In this form, you don't need to worry about what type of discontinuity you have to deal with.
Or better Assume by contradiction that each $f_n$ is continuous at $0$. Prove that $f$ is continuous at $0$.
Added For the same type:
$$f_n= \left\{ 
\begin{array}{lc}
\frac{1}{n} &\mbox{ if } x >0 \\
0 & \mbox{ if }  x<0 \\
1 & \mbox{ if } x=0
\end{array}
\right.$$
converges uniformly to
$$f_n= \left\{ 
\begin{array}{lc}
0 & \mbox{ if }  x \neq 0 \\
1 & \mbox{ if } x=0
\end{array}
\right.$$
Note that $f$ has removable discontinuity while all $f_n$ have jump.
Added 2: Try proving instead the following: If $f_n \to f$ uniformly, and 
$$\lim_{x \to x_0^+} f_n(x)=l_n$$
exists for all $n$, then $\lim_{x \to x_0^+} f(x)$ exists.
To do this, show that $l_n$ is Cauchy, deduce that converges to some $l$ and show that $\lim_{x \to x_0^+} f(x)=l$.

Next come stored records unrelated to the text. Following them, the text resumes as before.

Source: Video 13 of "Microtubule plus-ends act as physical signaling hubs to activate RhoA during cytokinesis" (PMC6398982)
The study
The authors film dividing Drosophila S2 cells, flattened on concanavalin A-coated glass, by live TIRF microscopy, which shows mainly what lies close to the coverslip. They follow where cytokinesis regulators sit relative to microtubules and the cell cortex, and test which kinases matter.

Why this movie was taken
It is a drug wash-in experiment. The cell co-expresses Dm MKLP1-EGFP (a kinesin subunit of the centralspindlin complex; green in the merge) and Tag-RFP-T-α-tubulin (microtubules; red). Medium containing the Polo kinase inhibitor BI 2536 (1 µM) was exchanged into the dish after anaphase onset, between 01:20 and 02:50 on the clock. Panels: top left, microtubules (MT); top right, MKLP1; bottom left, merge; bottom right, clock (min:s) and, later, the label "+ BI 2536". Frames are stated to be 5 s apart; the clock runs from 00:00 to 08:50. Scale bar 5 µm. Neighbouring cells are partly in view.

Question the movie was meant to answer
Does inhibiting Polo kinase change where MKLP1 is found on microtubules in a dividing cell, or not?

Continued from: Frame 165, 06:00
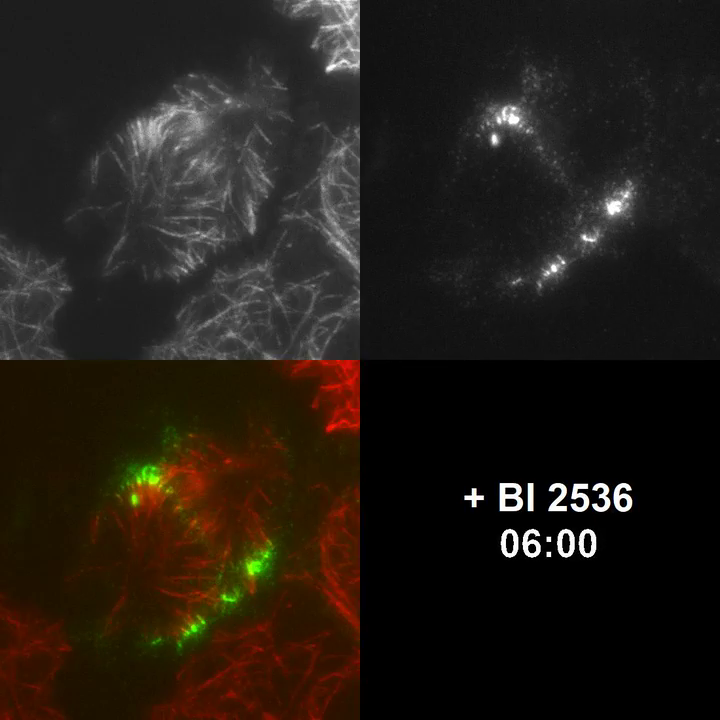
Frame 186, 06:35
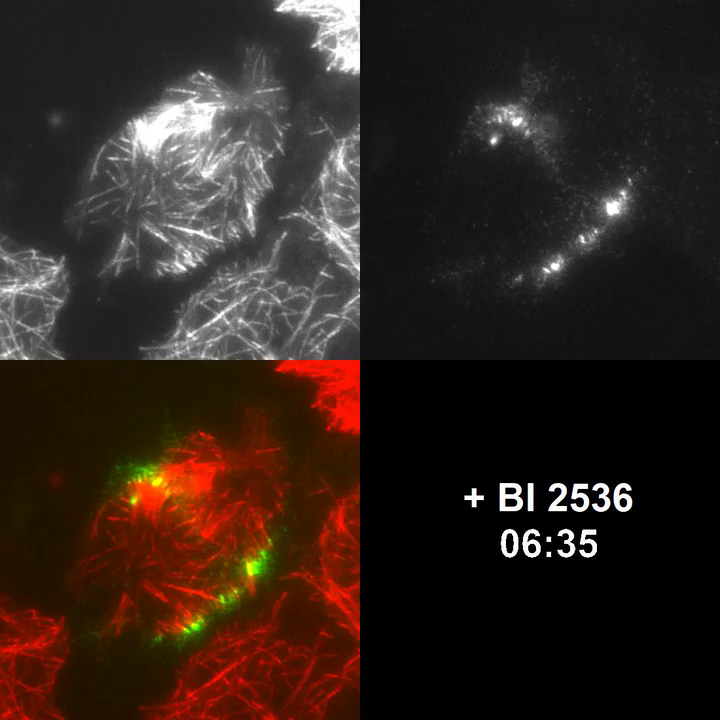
The cell is growing astral microtubules toward both poles while centralspindlin stays at the equator in BI 2536. Beyond the upper pole, a brush of microtubules is visible by 06:20-06:30, while tubulin is dim in every cell, so it grew or entered the TIRF field. More fine microtubules also radiate from the polar side of the lower aster. None of these carries an obvious MKLP1 cap, extending the equatorial bias to new ends at both poles.

MKLP1 clusters on the flank nearer the neighbours largely persist. On the opposite flank, the compact cluster loosens from about 06:20 into a broader arc: its peak falls but the flank's total MKLP1 does not, so this is spreading rather than loss. Bundling or end turnover could explain it. Inward of the arc, over dense microtubules, a haze of MKLP1 begins to take a rounded form by 06:35. At least 3 min 45 s after exchange, equatorial MKLP1 persists, without a clear furrow.

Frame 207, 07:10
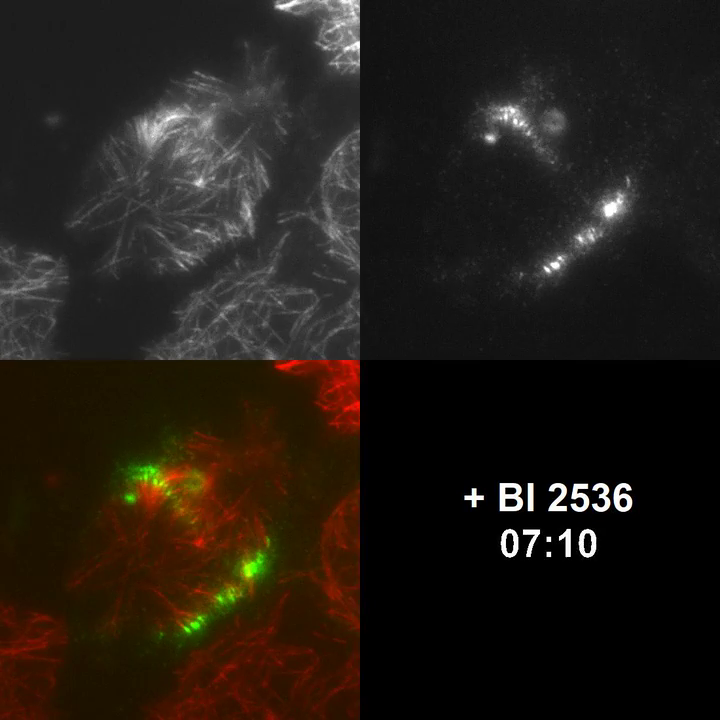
The cell is organising equatorial centralspindlin into rows of short, roughly parallel streaks in BI 2536, not shedding it. On the flank away from the neighbours, the loosened MKLP1 arc of 06:35 resolves into a comb curving inward toward the midzone, already developing by 07:00. The neighbour-facing flank keeps its main cluster and streaks along the lower aster's brush, but the puncta at that row's far end, nearest the lower pole, fade. Such streaks fit MKLP1 on the terminal stretches of many microtubules, perhaps bundled.

A long microtubule or bundle reaches the polar margin of the lower aster without an obvious cap, preserving the equatorial bias. Beside the comb, the rounded MKLP1 structure is a hollow ring about 2.5 µm across at 06:50 and tighter and brighter by 07:10. A membrane compartment or a re-forming nucleus could look like this, but a nucleus should be expanding at this stage. At least 4 min 20 s after exchange, equatorial tip localisation still shows no requirement for continuing Polo activity, provided it is inhibited. No clear furrow is evident.

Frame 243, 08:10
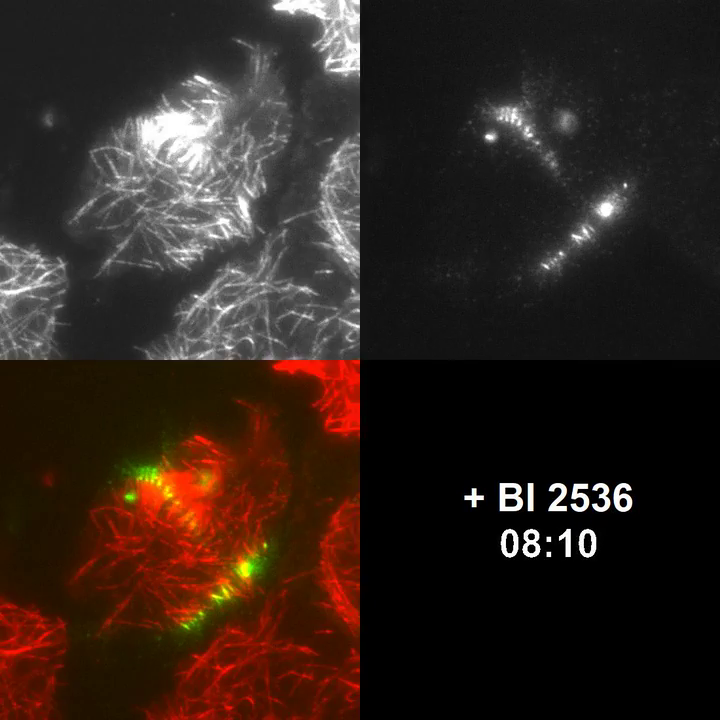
The cell keeps centralspindlin in ordered equatorial rows in BI 2536 while its microtubules grow into a denser, more crossed array. On the flank away from the neighbours, the MKLP1 comb persists and its inner end strengthens as a line of short streaks running toward the midzone, where tubulin is densest. On the neighbour-facing flank, the main cluster and the streaks beside it hold, but the part of the row nearest the lower pole loses much of its MKLP1. The row thus draws in toward the equator, continuing the retreat from polar ends.

Away from the equator, longer, bent microtubules cross the lower aster and extend beyond the upper pole without obvious MKLP1 caps. This may be the start of a return to an interphase-like array. The rounded MKLP1 structure fills in and brightens without enlarging, which makes a re-forming nucleus less likely.

At least 5 min 20 s after the exchange, general slow loss of equatorial MKLP1 looks unlikely, provided Polo is inhibited. The cell's width at the equator has not changed, so no furrow has formed. That alone says little about Polo–Pebble signalling, since basal furrowing need not be visible this early.

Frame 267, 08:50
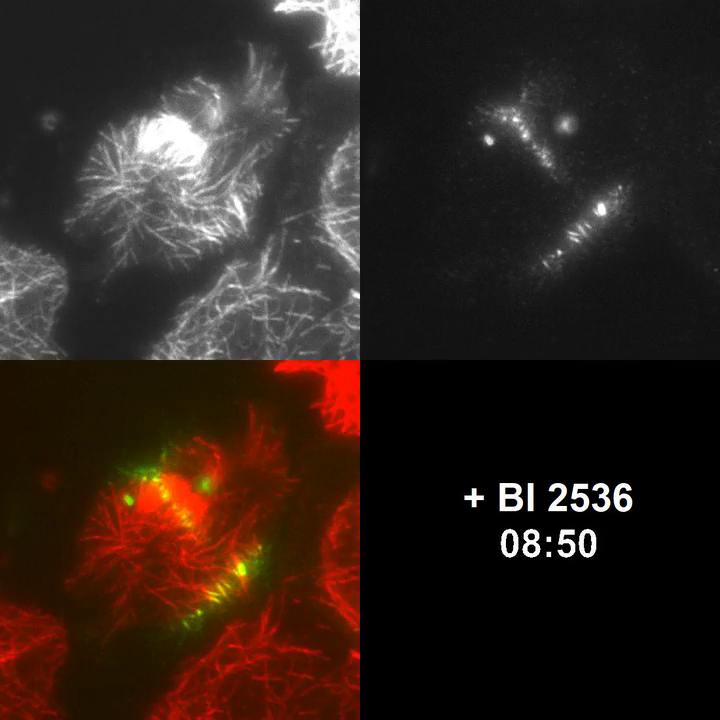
The cell still holds centralspindlin on equatorial microtubules at the end of the movie, at least 6 min after BI 2536 went in, while its lower aster reorganises. From about 08:30 the crossed, bent microtubules give way to a more radial array, and the long bundle at the polar margin shortens or leaves the TIRF field. This weakens my 08:10 suggestion of a return to an interphase-like array.

MKLP1 keeps both rows: streaks along the neighbour-facing flank, now drawn in from its lower-pole end, and a punctate line toward the midzone on the other. In the last 15 s the margin clusters dim together, while the midzone row stays comparatively bright and the rounded structure remains strong. A small change of imaging depth would do this, though the start of some loss cannot be excluded. Polar ends still lack obvious caps.

The movie's answer is therefore that inhibiting Polo after anaphase onset does not stop MKLP1 staying on equatorial plus ends or the midzone, or leaving polar ends, provided the drug acted. It does not test initial loading. No clear furrow forms, but an untreated cell filmed in this study also shows none in the basal plane at a similar time, so this is not evidence of lost Polo–Pebble signalling.

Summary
As an S2 cell exits metaphase, falling Cdk1 activity normally lets centralspindlin bind microtubules, move toward plus ends and, with Pebble/Ect2, promote Rho activation. Here MKLP1 is scattered over the basal surface at 00:00 while microtubules form a compact spindle. The first capped ends appear at 00:15-00:20, and by 01:00 MKLP1 caps astral plus ends around much of the periphery. When filming resumes after the unfilmed exchange, the scattered pool is depleted and MKLP1 is biased to two equatorial flanks joined by a faint midzone row, though polar ends still carry clear caps.

In BI 2536, those polar caps fade, to about a sixth of their 02:50 signal by 05:25, even where microtubule ends remain. Equatorial signal stays within about 6% until 07:55. The neighbour-facing flank tightens by 06:00 and the opposite flank forms a comb of streaks by 07:10. The neighbour-facing row then shortens from about 15 to 11 µm as its end nearest the lower pole empties. At 08:50 both rows remain and no furrow has formed.

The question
Polo inhibition after anaphase onset did not displace MKLP1 from equatorial plus ends or the midzone. Compared with the tip caps at 01:00–01:20, MKLP1 still marks terminal microtubule stretches at 03:45, 04:35, 06:00 and 08:50, the last at least 6 min after exchange. The pattern did change: polar ends lost MKLP1. Untreated S2 cells do the same (PMC6784142), and an untreated cell in this study keeps some polar caps until about 07:40–08:00, so this is probably normal patterning, proceeding at least as early in the drug.

This movie has no readout of Polo inhibition, but companion movies help. Under the same drug, the active-Rho reporter largely fades from the cortex while MKLP1 stays; blocking Aurora B instead empties MKLP1 tips within about 3 min of filming in the drug. The movie does not test initial loading. Tubulin brightness flickers, but MKLP1 does not follow it. Equatorial MKLP1 dims by about a quarter between 07:55 and 08:50, mainly at the receding row end and, in the last 15 s, across the margin; a depth change may explain the latter. The missing furrow is not informative, because the untreated cell also shows no clear basal furrow at 08:20.

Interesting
1. Polar plus ends lose MKLP1 while equatorial ends keep it, between 03:25 and 05:25, and new polar microtubules lack obvious caps. Because microtubules often remain where caps vanish, end loss alone cannot explain it. Local Aurora B activity, an opposing phosphatase or longer-lived equatorial ends could. I am sure of the pattern, not the cause. Test with an EB1 marker, MKLP1 photobleaching and local Aurora B or PP1 perturbation.

2. Tubulin becomes very dense beside the flank away from the neighbours, from about 03:30 to 06:50, before the comb extends inward over it. Centralspindlin may be bundling midzone microtubules, or the midzone may have moved nearer the coverslip. I am fairly sure the density is real, since neighbours do not share it. Confocal stacks with Feo/PRC1 labelling would separate these.

3. A rounded MKLP1 structure takes shape at 06:35–06:50 as a hollow ring about 2.5 µm across beside the comb, then fills in, brightens and becomes more compact by 08:50. Shrinking argues against a re-forming nucleus; a membrane compartment, an aggregate or an object settling toward the coverslip fits better. I have low confidence in any identity. Histone, lamin and membrane markers would test these.

Then, do the same for the left limit.
A: $f$ is continuous at $x_{0}$ if and only if for any sequence $(x_{n})$ such that $x_{n}\rightarrow x_{0}$, it follows that $f(x_{n})\rightarrow f(x_{0})$
Say now $f$ is discontinuous at $x_{0}$, by passing to a subsequence, there is some $\epsilon>0$ such that $|f(x_{n})-f(x_{0})|\geq\epsilon$ for $n\geq N$ for a sequence $(x_{n})$ such that $x_{n}\rightarrow x_{0}$. Then choose an $N$ such that $|f_{N}(x)-f(x)|<(1/3)\epsilon$ for all $x$. We see that
\begin{align*}
|f_{N}(x_{n})-f_{N}(x_{0})|\geq|f(x_{n})-f(x_{0})|-|f_{N}(x_{n})-f(x_{n})|-|f_{N}(x_{0})-f(x_{0})|>(1/3)\epsilon
\end{align*}
for all such $n\geq N$, so $f_{N}(x_{n})$ does not converge to $f_{N}(x_{0})$, $f_{N}$ is discontinuous at $x_{0}$.